Die schrecklichen Kinder (Originaltitel: Les Enfants terribles) ist ein französischer Film aus dem Jahr 1950. Regie führte Jean-Pierre Melville. Der Film basiert auf dem gleichnamigen, 1929 im Verlag Grasset veröffentlichten Roman von Jean Cocteau, der auch den Off-Kommentar des Films spricht.

Handlung[Bearbeiten | Quelltext bearbeiten]

Der Film handelt von der inzestuösen Beziehung der Geschwister Elisabeth und Paul.

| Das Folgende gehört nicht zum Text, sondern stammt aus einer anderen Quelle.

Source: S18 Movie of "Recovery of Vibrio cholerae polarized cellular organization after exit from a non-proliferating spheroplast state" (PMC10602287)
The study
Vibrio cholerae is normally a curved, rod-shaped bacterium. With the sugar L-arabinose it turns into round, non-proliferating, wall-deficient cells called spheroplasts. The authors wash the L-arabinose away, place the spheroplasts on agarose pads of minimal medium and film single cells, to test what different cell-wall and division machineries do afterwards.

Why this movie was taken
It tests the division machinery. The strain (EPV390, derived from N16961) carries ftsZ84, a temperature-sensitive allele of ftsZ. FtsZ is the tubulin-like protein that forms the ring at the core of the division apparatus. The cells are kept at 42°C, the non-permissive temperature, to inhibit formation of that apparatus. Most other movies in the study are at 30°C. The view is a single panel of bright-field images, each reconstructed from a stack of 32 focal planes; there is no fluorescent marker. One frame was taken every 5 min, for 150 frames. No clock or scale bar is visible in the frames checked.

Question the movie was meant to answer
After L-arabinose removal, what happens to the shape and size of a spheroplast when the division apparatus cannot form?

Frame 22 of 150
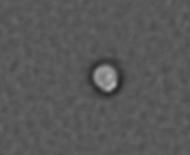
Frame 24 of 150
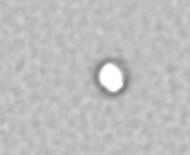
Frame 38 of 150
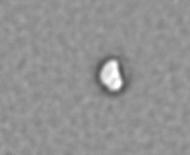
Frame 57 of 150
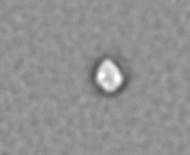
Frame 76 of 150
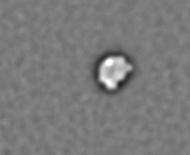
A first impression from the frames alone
Cytoplasm may draw back twice on the same side: a first reversible retraction, then engulfment. Seen: one flank flattens and notches at about frames 35-43 and refills by 52-57. A deeper pocket then opens on what looks like the same side at frame 64, encloses a dark cavity by frame 69 and is gone by 73. In the notes these are a flattening and a separate engulfment. Inference: they could be two attempts at one process at a remembered site, for example where the inner membrane is weakly attached to the wall or outer membrane. The first attempt would fail, and the second would succeed once envelope growth supplied more membrane. If so, engulfment has a threshold and a fixed location, and neither depends on a working FtsZ ring. Cell rotation between the two events is not excluded.

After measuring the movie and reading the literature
Cytoplasm pulls back, refills, then swallows periplasm
In one Vibrio cholerae spheroplast with its division protein disabled, the cytoplasm pulled back from one flank and filled it again, and later a deep pocket opened elsewhere on the same side and was engulfed; the source paper already says a minority of cells need several engulfment attempts.

What could not be tested comes first: S18 is a single unmarked cell, the only ftsZ84 movie at 42 C, so neither the contents of the emptied flank nor repetition in this strain can be checked. The one test of a fixed site came out against it.

A spheroplast made by L-arabinose carries excess periplasm as a crescent on one side. During recovery the cytoplasm usually wraps around this excess and expels it. The reader proposed that this cell tried twice at one remembered site.

Both episodes are real in this cell. Between frames 26 and 43 the cytoplasm edge on the right flank drew back from 10.9 to 6.6 pixels, while the opposite side stayed near 10.4-10.6 and the outer halo boundary on the retracting side stayed near 22. By frame 54 the edge was back at 11.2. One-sided withdrawal behind a stationary outer boundary is what local periplasmic widening would look like. The sharp notch, however, clears noise only at frames 43-44. The second pocket starts at frame 61-62, is 12 pixels deep by frame 66, closed at 67-68 and gone by 71-73.

The shared site holds for the broad side only. The deepest notch lay near 0 degrees and the second pocket opened near +50; the sector that had retracted most was by then bulging outward. Rotation stays unresolved. Marked movies suggest why a side would be conserved: in 3 of 3 (S1-S3) a single crescent lies where the pocket forms. In S1 the crescent slides by about 25 degrees before opening, and in S3 it persists behind a convex outline for 48 frames. So refilling need not mean cleared periplasm, and passive reshaping is a serious rival to an aborted attempt.

No clear retract-refill-engulf sequence appeared in the 5 other movies opened. S6 is nearest, with a shallow end concavity that comes and goes; S1-S3 show no rebound and S4 deepens progressively.

The paper already reports crescent origin, failed or repeated attempts in 6% of events, and engulfment by ftsZ84 cells at 42 C. Fig 2E jumps from 0 to 300 min, omitting the first episode. What is added is one measured example of a reported behaviour.

A growth requirement is conceivable: hull area was 0.97 and 1.10 of its start in 2 non-completing events and 1.22-1.44 in 4 completing ones. This is post hoc, from five selected cells, and confounded with time; S6 had to be excluded. Periplasmic and surface markers in many ftsZ84 and wild-type recoveries would test it.

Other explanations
1. Passive reshaping, sliding or tilting of a persistent crescent with no first attempt: about 0.33. For: S1 crescent slides, S3 crescent is hidden behind a convex outline; S18's first concavity is shallow and wanders from +50 to -9 deg. Against: sharp local notch at f43-44 and static opposite side.
2. Cell roll bringing different envelope to the same image side: about 0.09. For: left outline fits better with 12-18 deg turning. Against: contour features change gradually, no jump. Out-of-plane roll is untested.
3. Focus, reconstruction or display artefact: about 0.03. For: intensity step at f23-24, saturation, unsteady halo in the 15-60 deg sector. Against: one-sided, more than 10 frames long, begins after the step.
Unrelated molecular causes for the two events cannot be separated from rival 1 without markers.

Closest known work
PMC10602287 (opened; the source and the only paper opened). Same: one-sided periplasmic crescent, failed and repeated engulfment attempts, engulfment in ftsZ84 at 42 C. Left as new: one ftsZ84 cell with a measured reversible retraction about 95 min before the pocket, and the roughly 50 deg offset between them.
Not opened, search results only: PMC4401780 (V. cholerae wall-deficient spheres); PMC12880740 (meropenem spheroplasts recover to rods); PMC7991099 (E. coli L-form reversion); PMC8092314 and PMC7002073 (aPBP roles). The parts shown do not mention repeated retraction. The source's ref 49 on antibiotic-induced V. cholerae spheres was not found or read.

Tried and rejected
Pixel-mask solidity and depth: too coarse, replaced by subpixel contours. Halo-thickness kymograph: striped by halo leakage, qualitative only. Outline correlation for rotation: 0-36 deg depending on pair, unreliable. Fixed-point memory: came out against. S6 as a size-gate datum: dropped because the measured concavity was the waist. Focus artefact: disfavoured by the static opposite side. Seven literature searches found no description of a retract-refill-engulf sequence; absence from this search is weak evidence.

Gemeinsam leben sie in einem Zimmer in der Pariser Wohnung ihrer kranken, bettlägerigen Mutter. Paul ist von seinem Schulfreund Dargelos angetan. Der Film beginnt, als Paul von einem Schneeball, den Dargelos geworfen und in dem er einen Stein verborgen hat, getroffen wird. Paul wird strenge Bettruhe verordnet, und seine etwas ältere Schwester Elisabeth muss ihn pflegen. Dabei wird die Beziehung zwischen den beiden Geschwistern immer intimer. Nach dem Tod der Mutter und einer gemeinsam mit dem jungen Gérard und dessen Onkel unternommenen Reise ans Mittelmeer lädt Elisabeth jenen Gérard ein, zu ihnen in die Wohnung zu ziehen. Streit und Intimität zwischen Elisabeth und Paul lösen einander ab. „Das Zimmertheater begann um 11 Uhr nachts“, heißt es im Kommentar. Gérard ist Zuschauer dieser theaterreifen Szenen.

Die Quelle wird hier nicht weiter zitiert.